Jésus est fou, mais cette pièce est un prodigieux récital
© Maxime Robert-Lachaine
Par : Sébastien Bouthillier
Suicidaire, Jésus est fou. La déchéance de l’humanité l’a incité à percuter un muret de béton au volant de son automobile. Golgotha Picnic s’étire durant 1 h 50, le temps de son agonie dans les bras de trois anges noirs. L’inconfort du spectateur devient palpable devant ce spectacle morbide qu’apaise au piano le virtuose David Jalbert.
Et si la folie de Jésus renvoyait à sa lucidité, mais aussi à son impuissance dans le monde utilitariste d’aujourd’hui? La pièce emprunterait alors un tournant provocateur. Jésus marche sur les ordures, plutôt que sur la mer, dès son entrée en scène. Les chips dont il s’empiffre se substituent à l’hostie sacrée. Sa fierté incite à penser que les anges flattent son ego, mais ils médisent sur son compte.
Aucune abnégation de soi, le Jésus de Rodrigo García s’en trouve dépourvu. Pour cet auteur, Jésus est imbu de lui-même, il se joue du Christ en empruntant ses poses en croix. Les références à l’iconographie sainte s’avèreraient idoines si notre Jésus du vingt-et-unième siècle s’abstenait de les blasphémer. En effet, au lieu d’expier, notre mourant caricature le Christ comme un influenceur, multiplie ses égoportraits sur le net pour accumuler les « J’aime » à son applaudimètre.

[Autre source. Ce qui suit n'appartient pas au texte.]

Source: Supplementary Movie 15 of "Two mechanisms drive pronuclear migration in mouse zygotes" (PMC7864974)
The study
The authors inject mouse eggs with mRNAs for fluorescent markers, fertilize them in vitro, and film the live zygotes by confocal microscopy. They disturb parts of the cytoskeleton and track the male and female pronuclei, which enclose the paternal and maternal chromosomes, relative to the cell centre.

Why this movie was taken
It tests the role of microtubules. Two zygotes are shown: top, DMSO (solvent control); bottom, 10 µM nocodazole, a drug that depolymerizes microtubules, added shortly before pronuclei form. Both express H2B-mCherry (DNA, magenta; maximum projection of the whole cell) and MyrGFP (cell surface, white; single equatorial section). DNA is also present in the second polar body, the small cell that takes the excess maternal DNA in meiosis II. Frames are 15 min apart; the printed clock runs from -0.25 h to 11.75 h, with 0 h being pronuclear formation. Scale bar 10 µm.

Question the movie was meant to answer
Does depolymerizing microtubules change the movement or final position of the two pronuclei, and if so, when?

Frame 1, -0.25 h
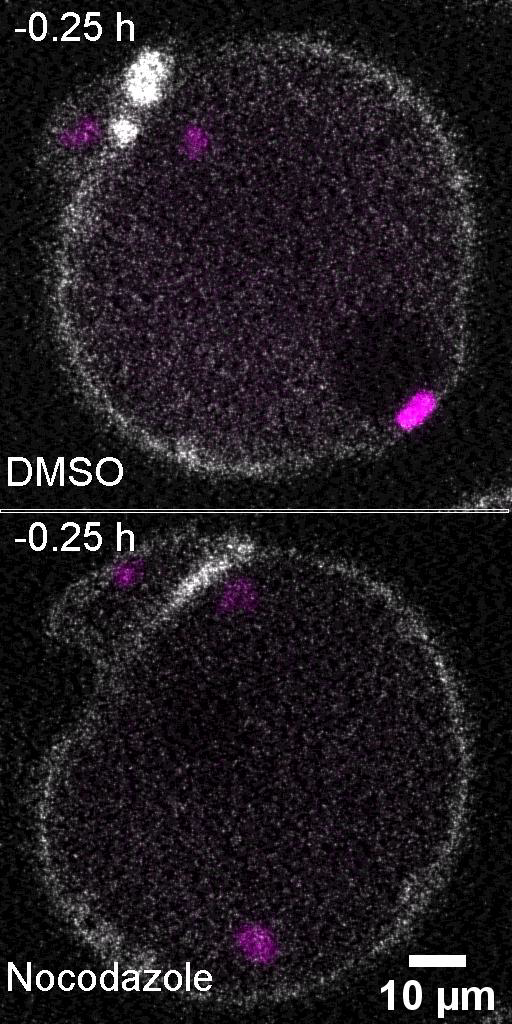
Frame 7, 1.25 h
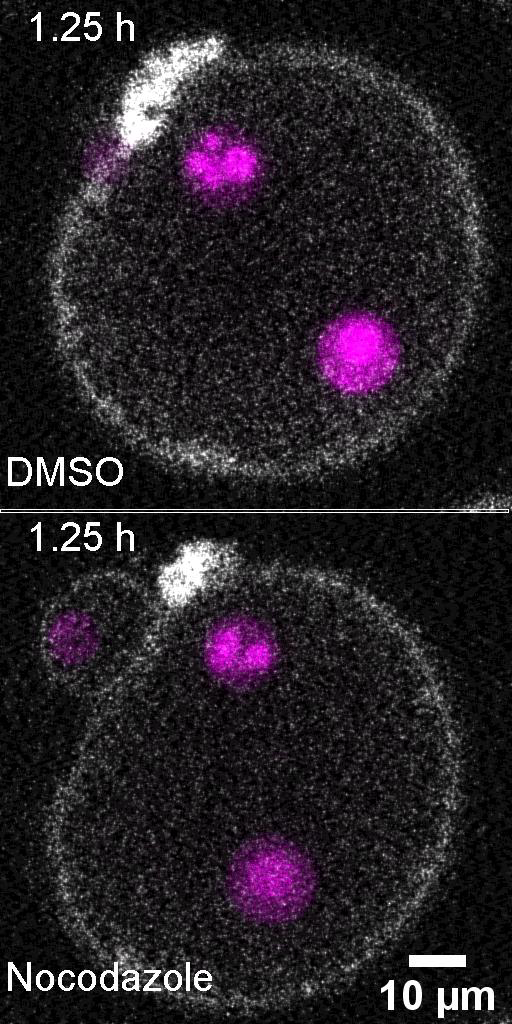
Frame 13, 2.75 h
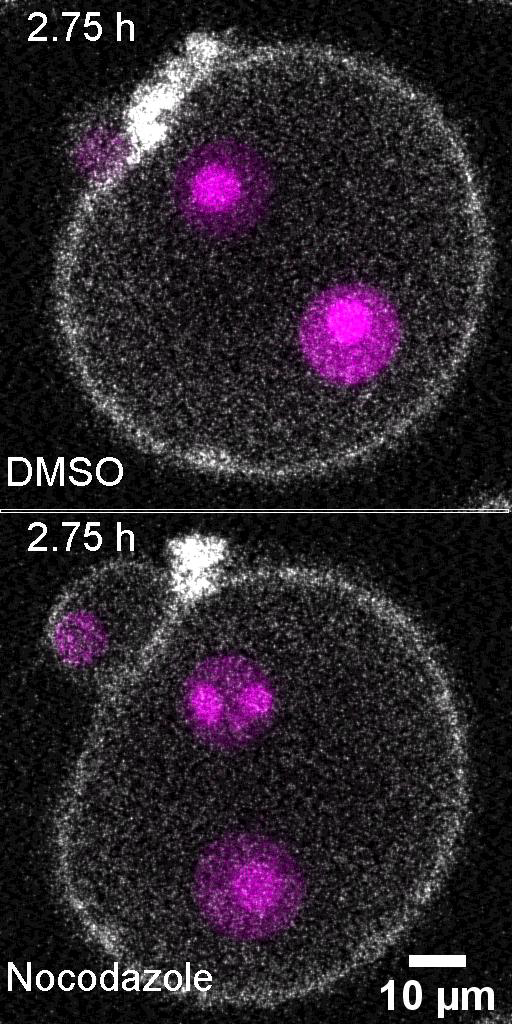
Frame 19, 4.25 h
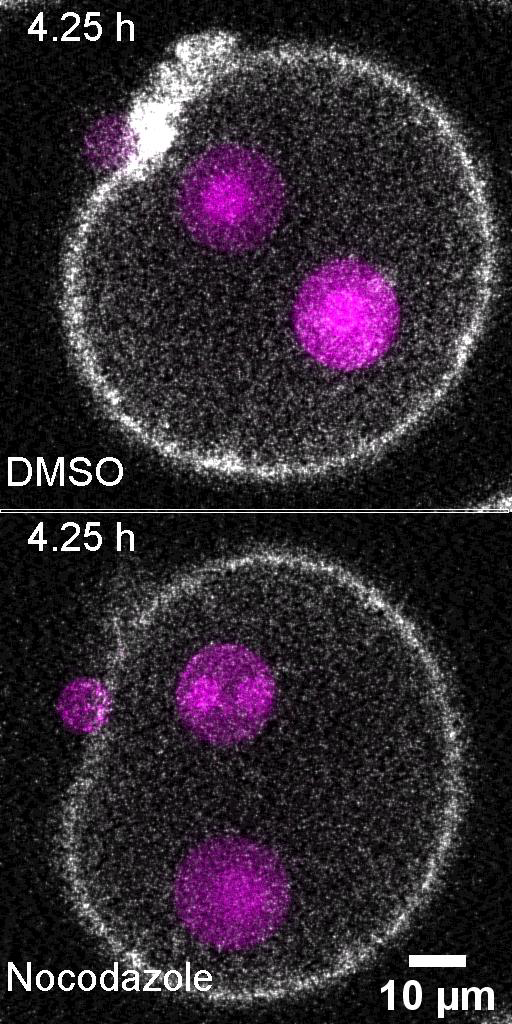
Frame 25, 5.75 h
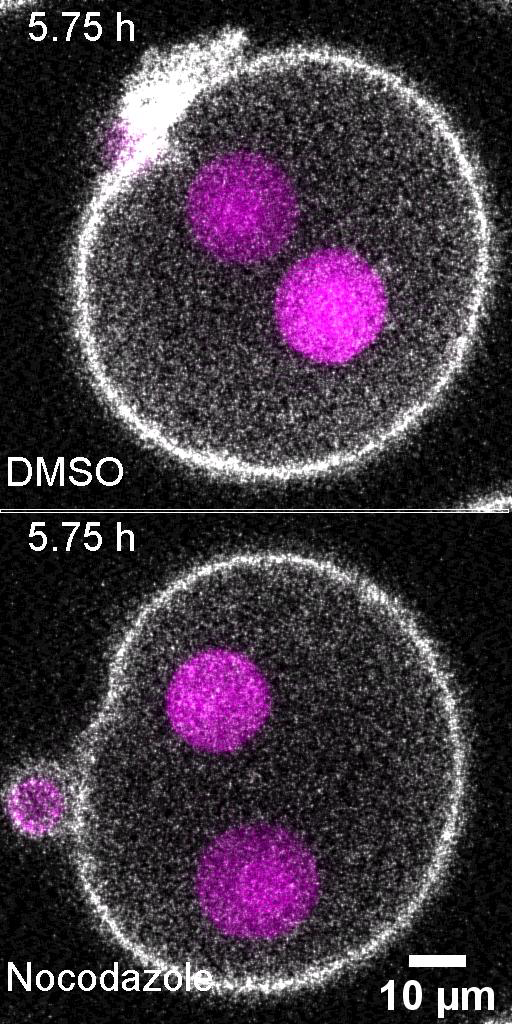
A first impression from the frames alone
A dark, roughly round cytoplasmic zone sits beside the sperm chromatin, and the paternal pronucleus moves into that place. Seen: from -0.25 to 0.25 h the equatorial section has a patch about 15 µm wide (my estimate) with less background signal than the surrounding cytoplasm, just inward of the cortical paternal chromatin. By 0.75 h the pronucleus lies at about that position and the patch can no longer be told apart. The chromatin is still at the cortex when the patch is present, so the patch is not the pronucleus excluding MyrGFP. Inference: it could be a vacuole, an organelle-poor domain made by the fertilization cone or by chromatin signalling, or a region of different viscosity that makes the fast inward step easier. It could also be shading from something above the plane. The notes do not mention it.

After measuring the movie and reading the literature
Dark blob beside sperm DNA: probable oil droplet
In one fertilized mouse egg, a sharp, round dark spot about 18 µm wide lies just inside the sperm DNA and the paternal nucleus then takes its place; it is most likely an oil droplet like the one the authors filmed in the same position in another egg, not a new zone of cytoplasm.

Two tests that would settle this, brightfield and a full stack of this zygote, cannot be run from the movie. What follows is one zygote plus comparisons.

In the control zygote, a round dark area lies just inside the sperm DNA before the paternal pronucleus leaves the cell edge. It is real. In the membrane-marker channel it is 18-19 µm across with a sharp border in three of three early frames. Its signal equals that outside the cell, while thirteen other places at the same distance from the cell centre are at least twice as bright. The DNA is then only 7-9 µm wide and off-centre, so this is not the pronucleus shutting out the marker. By 0.75 h the pronucleus sits within 1-2 µm of the earlier dark area, but only in projection; depth is untested.

The best explanation is an oil droplet, about 85%. Eggs were injected through mercury-filled needles, and the paper follows droplets of 9-24 µm in zygotes, reporting that only those close to the forming male pronucleus move quickly inward at this time. Supplementary Movie 4 shows it in brightfield: a droplet about 14-16 µm wide lies directly under the cone and sperm DNA, moves about 11 µm inward in 15 minutes, and the pronucleus follows and comes to lie partly over it. Size, shape, place and order of events agree. That this void is oil remains an inference.

Some evidence runs the other way. In Movie 4 the droplet stays visible beside the pronucleus; here it cannot be separated after 0.5-0.75 h, so it must have left the section. A vacuole is not excluded (about 8%).

A zone made by sperm or cone should recur. It was seen at the sperm in none of five zygotes in Movies 1-3, and the nocodazole zygote's brief patch lies about 40 µm away. A single section can miss a droplet, so these absences are moderate evidence. The single sections in Fig. 4c also lack such a zone. In five of these six zygotes the male pronucleus left the edge by 0.5 h without a visible patch; the exception carries a mutant Rab11a that slows this step. The void is therefore not needed for the move. Whether it helps or hinders is untested. The projected DNA-marker signal is not uniquely low there, which weakly opposes a full-depth shadow.

The source paper does not mention the patch in Movie 15 or Fig. 7b, but reports and films the same phenomenon; Supplementary Figs. 3 and 5 were unavailable. The nearest other paper centres injected droplets in oocytes. What is left is a small caution: a droplet can lie in the path of a pronucleus in a displayed control cell.

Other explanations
Vacuole (about 8%). For: same round, marker-free look. Against: a membrane-bound vacuole might show a MyrGFP rim and none is seen, though the image is noisy; oil is documented in this preparation. Not excluded.
Organelle-poor domain made by the cone or sperm chromatin (about 4%). For: position. Against: green at outside-cell background with a sharp edge; not seen at the sperm site in 0 of 5 zygotes of Movies 1-3 or in the nocodazole zygote, nor in the single z-sections of Fig. 4c (1 cell shown).
Shadow from something out of plane (about 2%). Against: sharp edge and background-level darkness; projected red not uniquely low, a weak test because it is a maximum projection.
Low-viscosity path easing migration (about 1%). Untested. The male pronucleus also left the cortex by 0.5 h in 5 of 6 zygotes without a visible patch at the sperm (Movie 1, Movie 2 both, Movie 3 control, nocodazole here). The sixth, Rab11a-S25N, was slower, as its treatment predicts.
Nuclear exclusion of MyrGFP: rejected for frames 1-3 (DNA 7-9 µm, off-centre); explains part of frames 4-7.
Bleaching or compression: rejected; bounded, three frames, moves.

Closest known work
PMC7864974 (source, opened): the nearest known result. Same preparation, size range, position and timing of a droplet moving with the male pronucleus. Left over: only that one zygote displayed for Movie 15 / Fig. 7b probably holds such a droplet, unlabelled.
PMC7054987 (opened at passages): oil droplets injected on purpose stay round and are centred in mouse oocytes; differs in cell stage (unfertilized), dense fluorinated oil and slower movement.
Searches for an organelle-poor zone under the cone or droplets in zygotes gave nothing closer; those hits were seen only as titles and openings.

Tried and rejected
Disc fit diverged at frame 4 and is unreliable at frames 6-7, where pronuclear exclusion and the dim cell centre interfere; no droplet track after 0.25 h is claimed. The dark area near (222,190) in frames 8-12 overlaps the female pronucleus by about 40-90%, so it was not taken as the droplet returning, though this is not proven. The general detector also picks up irregular noise patches and the dim cell centre, so its output is not a droplet count. The Movie 2 DMSO patch (9 µm, 0.25 h only) lies about 25 µm from the sperm DNA; the later dark area there is the pronucleus. The Movie 3 control patch (7-9 µm) persists to 1.5 h at least, not at the sperm site. A twofold red dip in an inside/ring comparison shrank once matched for radius. The circle fit in Movie 4 failed at frames 5 and 12-21; only frames 1-4 and 6-7 are used. My first draft said all comparison pronuclei made the fast step; the Rab11a-S25N zygote did not, and this is corrected.

Mais si Jésus succombait pieusement à son suicide, la pièce n’existerait pas. La metteure en scène Angela Konrad a imaginé un excellent MacBeth ainsi qu’un sublime Last Night I Dreamt That Somebody Loved Me. Golgotha Picnic pénètre moins l’âme, il demeure aux contours malgré la profondeur du thème et la portée décapante de la critique que livre l’auteur : moins une remise en cause de la religion qu’un recours à la religion pour s’approcher de la société de consommation.
Bref, tout cela pour dénoncer que l’alimentation biologique ait été récupérée par les consommateurs de masse ou qu’en période électorale, Jésus passerait pour le gourou d’une secte de douze apôtres et qu’il n’obtiendrait même pas un entrefilet dans le journal.
Le jeu physique auquel se livre Samuel Côté en linceul noir dans le rôle de Jésus mérite mention. Dominique Quesnel excelle en ange noir aux côtés de Sylvie Drapeau et Lise Roy.
Les sept dernières paroles du Chirst de Haydn qu’interprète David Jalbert, l’un des meilleurs pianistes du Canada, réconcilie le public avec l’existence. Il faut voir la pièce, mais l’écouter comme un récital méditatif, immunisant contre les insignifiances qui nous imbibent l’esprit. « Je ne vous dis pas : sautez par une fenêtre. Je vous dis : sautez à l’intérieur de vous-même; jouissez de la chute, ne laissez personne vous déranger », nous invite l’auteur argentin de la pièce.
Golgotha Picnic, à l’Usine C jusqu’au 29 septembre.